Carsonified: Why Graph Databases

Martin Kleppman summarizes the case for Graph Databases at carsonified.com. This is exactly why InfoGrid is built around a graph of MeshObjects:

… graph databases focus on the relationships between items — a better fit for highly interconnected data models.

Standard SQL cannot query transitive relationships, i.e. variable-length chains of joins which continue until some condition is reached. Graph databases, on the other hand, are optimised precisely for this kind of data. Look out for these symptoms indicating that your data would better fit into a graph model:

  • you find yourself writing long chains of joins (join table A to B, B to C, C to D) in your queries;
  • you are writing loops of queries in your application in order to follow a chain of relationships (particularly when you don’t know in advance how long that chain is going to be);
  • you have lots of many-to-many joins or tree-like data structures;
  • your data is already in a graph form (e.g. information about who is friends with whom in a social network).

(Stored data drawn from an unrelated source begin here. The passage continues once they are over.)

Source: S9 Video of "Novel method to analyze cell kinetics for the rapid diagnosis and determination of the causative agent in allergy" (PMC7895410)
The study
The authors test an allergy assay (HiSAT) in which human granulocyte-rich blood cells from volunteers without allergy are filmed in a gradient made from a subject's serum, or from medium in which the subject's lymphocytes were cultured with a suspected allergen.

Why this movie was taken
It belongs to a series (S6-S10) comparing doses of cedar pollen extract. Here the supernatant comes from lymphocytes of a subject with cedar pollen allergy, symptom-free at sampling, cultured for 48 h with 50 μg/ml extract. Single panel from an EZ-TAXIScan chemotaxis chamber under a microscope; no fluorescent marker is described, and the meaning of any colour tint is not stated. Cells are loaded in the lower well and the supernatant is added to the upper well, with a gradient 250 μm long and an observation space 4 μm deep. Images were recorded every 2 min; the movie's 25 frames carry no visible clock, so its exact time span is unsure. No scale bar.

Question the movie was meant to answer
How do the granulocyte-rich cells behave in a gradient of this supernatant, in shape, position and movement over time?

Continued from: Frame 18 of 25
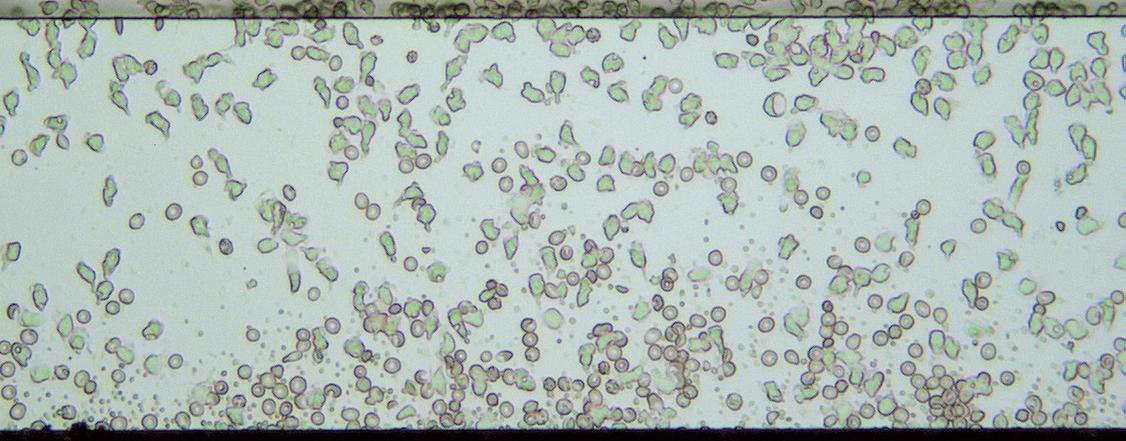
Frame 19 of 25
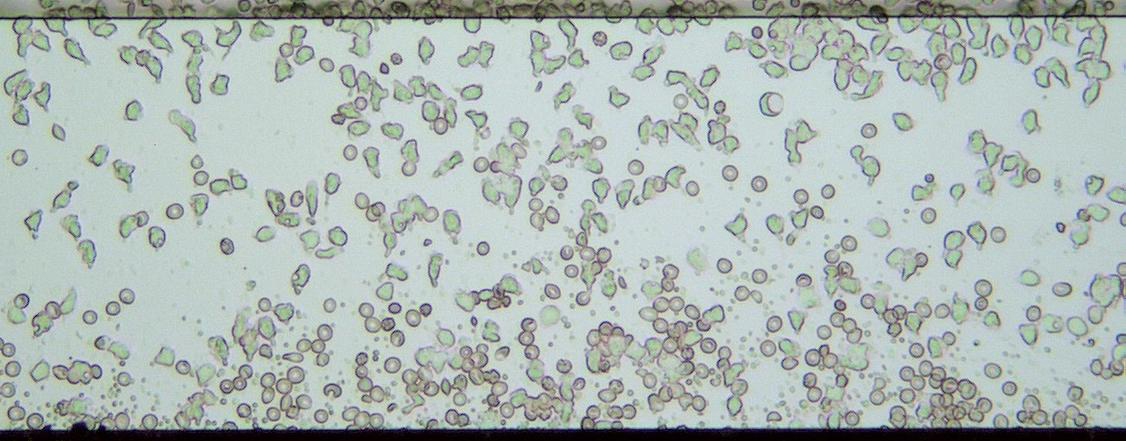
The granulocytes are still climbing, and the red cell I described as a crescent pinched between two of them has now sprung back to round in almost the same place. The two migrants have moved on, so elastic recoil after release fits better than damage or carriage. Below it, another round cell that was free is now flanked by granulocytes, barely displaced.

Contact can also push passive cells in opposite directions: near the source, a pale round cell has shifted about 10 μm toward the loading well while a small dark neighbour moved about 8 μm, partly toward the source. Bulk flow would not do that; granulocytes squeezing past in the shallow slit probably did.

The row of migrants beside the crescent has advanced roughly 20 μm (about 10 μm/min at 2 min per frame, tentatively matched). Several cells behind it taper toward the loading well, so front-rear polarity persists. Irregular cells remain in the loading crowd, and granulocytes still queue at the source.

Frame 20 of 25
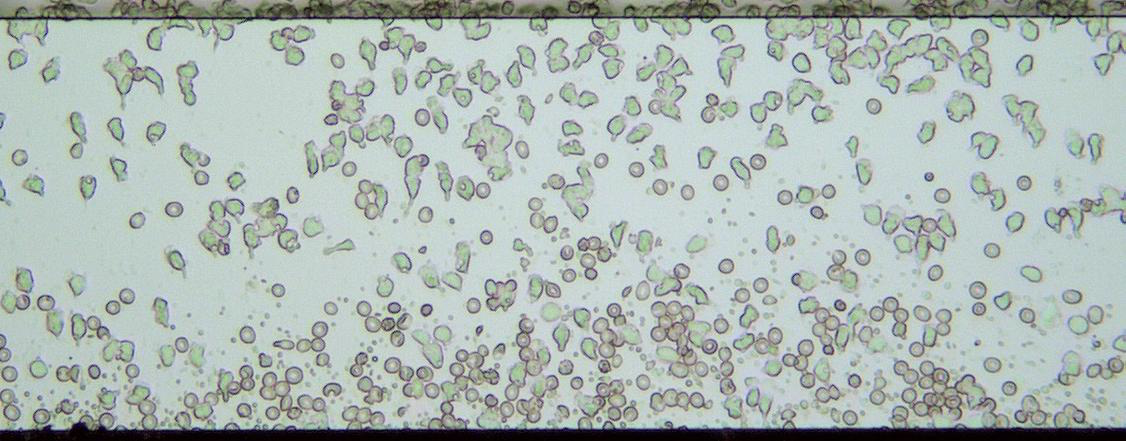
The granulocytes are still crawling toward the supernatant, and their traffic is rearranging red cells locally rather than sweeping them along. In mid-channel, three round cells that lay partly stacked have separated into a curved file in nearly the same place, with a granulocyte pressed along one side. Its passage probably slid the discs apart, which the 4 μm slit leaves little room to resist. A neighbouring round cell, half covered by migrants before, is exposed and round again, while another is newly distorted against a tailed granulocyte.

One narrow-tailed migrant has advanced about 24 μm (12 μm/min at 2 min per frame, if matched correctly). An oblique cell trails an unusually long, thin rear, suggesting slow adhesion release or incomplete myosin-driven retraction.

Nearby, several granulocytes now form a broad patch around a dark, squeezed body, probably a trapped red cell. One round cell has shifted about 10 μm toward the loading well and another slightly toward the source, again unlike uniform flow. Irregular cells remain at the loading edge.

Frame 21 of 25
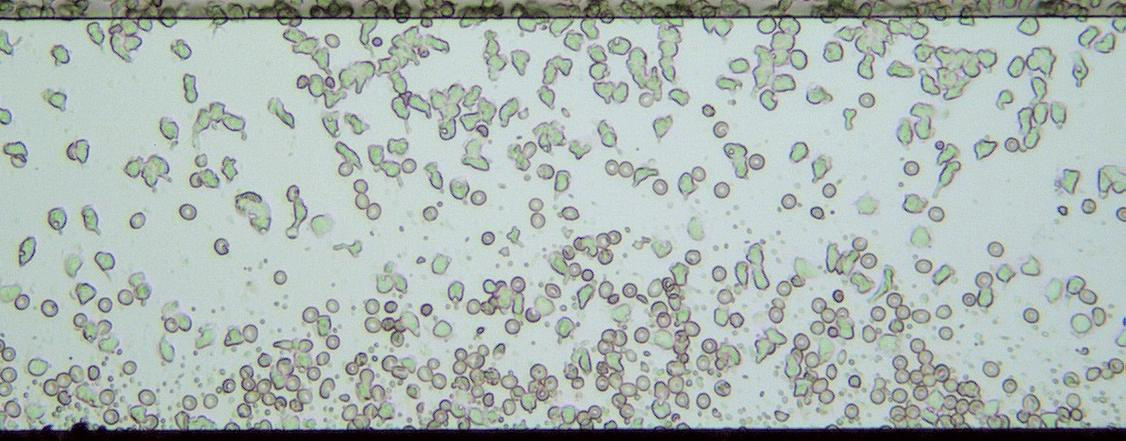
The granulocytes are still crawling past red cells, and this interval catches both release and renewed squeezing. A dark, distorted red cell beneath a granulocyte cluster is now nearly round in almost the same place, with a small notch left, after the migrants moved off; the notch fits incomplete elastic recoil. Nearby, another dark body is stretched into a crescent over a granulocyte, probably a red cell bent by its advancing front.

One migrant presses against a round cell that has scarcely moved, and it trails a narrow neck ending in a pale, smooth bulb. A granulocyte just behind this place carried a similar bubble one frame ago, so the bulb is probably a vacuole or bleb held at the cell's rear rather than a separate small cell. Other tails end in small knobs, perhaps uropods whose adhesions release slowly while the front keeps advancing.

A lone tailed granulocyte has left its open patch, and the nearest plausible matches imply over 20 μm/min at 2 min per frame. My recent slower estimates may therefore reflect mismatches rather than slowing. A pale, spread neighbour barely moved, so motility varies. Irregular cells still enter from the loading edge.

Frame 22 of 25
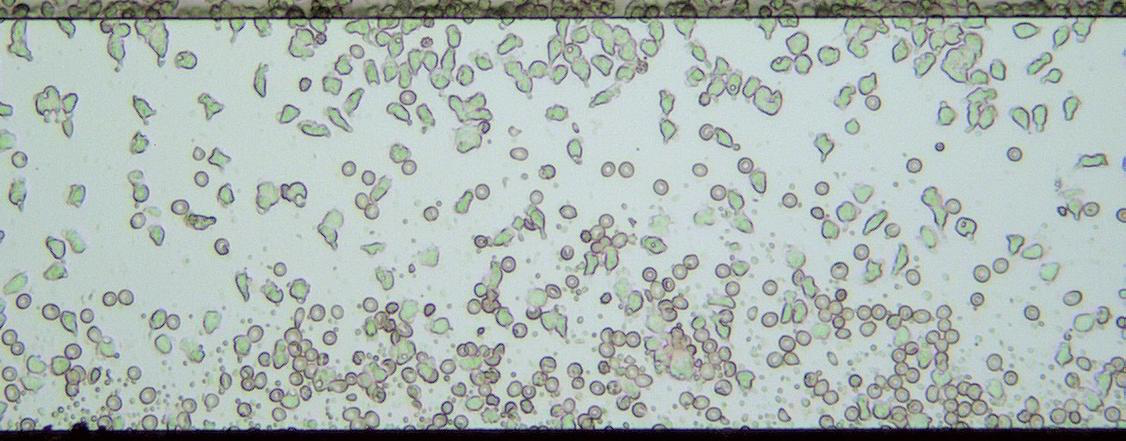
Most granulocytes are still heading up the gradient, and one appears to have forced its way between two touching red cells. In mid-channel, the upper cell has shifted about 4–5 μm toward the source and stayed round, while its partner is probably the dark crescent now pressed against a migrant with a long, narrow tail. Protrusive force at the actin front could wedge the pair apart, with the thin rear following through the gap.

One granulocyte is not climbing. It stands out by dark, granular contents, perhaps ingested material or coarse eosinophil granules; a similar cell, probably the same one, had hardly advanced in mid-channel over the last several frames. It has now moved mostly sideways and slightly back toward the loading well, roughly 30 μm if matched correctly.

Not every bent red cell has recovered: the dark crescent from the last frame remains tightly curled in nearly the same place, now against a broad, pale granulocyte patch, so continued contact may be holding it bent.

The upper mid-channel has thinned as granulocytes collect near the source, many still tapering toward the loading well. A few irregular cells remain among the round ones there, so the tail of the response continues, though the attractant remains unidentified.

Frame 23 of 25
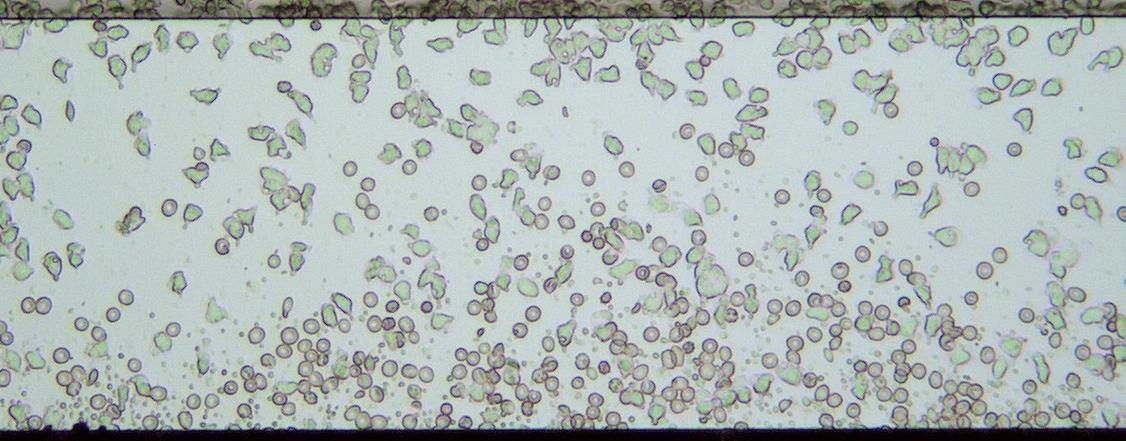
Most granulocytes are still crawling toward the supernatant, and their passage has opened a gap between two touching red cells. In mid-channel, one of the pair has moved about 12 μm sideways while its partner stayed put, and an oval granulocyte now lies just ahead of the gap. It probably wedged them apart, though its approach was not seen.

The granulocyte with dark, granular contents has crossed open space sideways, about 44 μm in this interval, with no progress up the gradient. At roughly 22 μm/min at 2 min per frame it is as fast as the climbers, so its motor works; what has failed or changed is its steering.

An elongated granulocyte has slipped past a nearby red-cell group, probably advancing about 20 μm (10 μm/min, tentatively matched), and left the adjacent pair in place. Closer to the source, another red cell moved about 10 μm toward the loading well beside a newly formed granulocyte cluster, which fits contact forces rather than flow.

A red cell curled tightly against a rounded granulocyte one frame ago has opened into a paler oval, still pinched between granulocytes, suggesting partial elastic recovery before full release. Tapered rears persist on many migrants, and a few irregular cells still lie among the loading crowd.

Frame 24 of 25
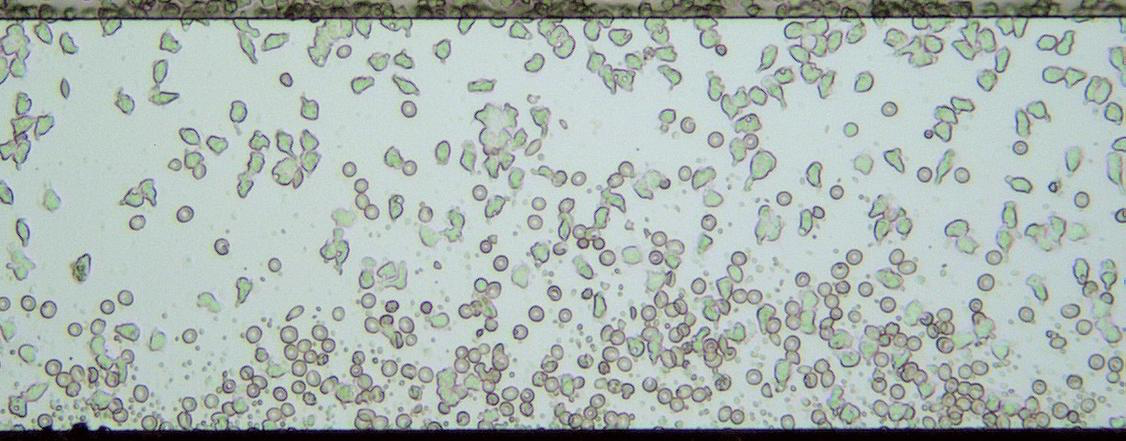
Most granulocytes are still climbing toward the supernatant, and several have converged around a red cell. In mid-channel, a broad granulocyte patch has been joined by others, some tapering toward the loading well. The red cell beneath it is now probably the dark arc pinched among them, about 10 μm to the side. Crowding or LTB4 relay could gather them.

The granulocyte with dark, granular contents is now travelling the wrong way: it has moved about 40 μm, of which about 28 μm is back toward the loading well. Red cells near its path have not drifted with it, so this is active crawling. Human neutrophils can migrate away from a source in other devices (PMC8653704), but this cell's type is not certain.

Beside the patch, a broad-fronted granulocyte with a tail has advanced about 26 μm (13 μm/min at 2 min per frame), so the actin-myosin cycle remains vigorous late on. It left behind a pale red cell, now narrower, tilted and shifted about 10 μm.

The oval red cell lower in the channel, pinched between granulocytes one frame ago, is round again in place now that one neighbour has moved off, as elastic recoil predicts. Irregular cells remain in the loading crowd.

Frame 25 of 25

Graph databases are often associated with the semantic web and RDF datastores, which is one of the applications they are used for. I actually believe that many other applications’ data would also be well represented in graphs. However, as before, don’t try to force data into a graph if it fits better into tables or documents.

In our experience, particularly social applications or applications that deal with complex interrelated data are much easier to build using a graph of typed objects in InfoGrid than to shoehorn into relational tables. But then, InfoGrid can use relational databases as storage engines, so we have the best of both worlds: graphs on the front, and enterprise-friendly SQL on the back.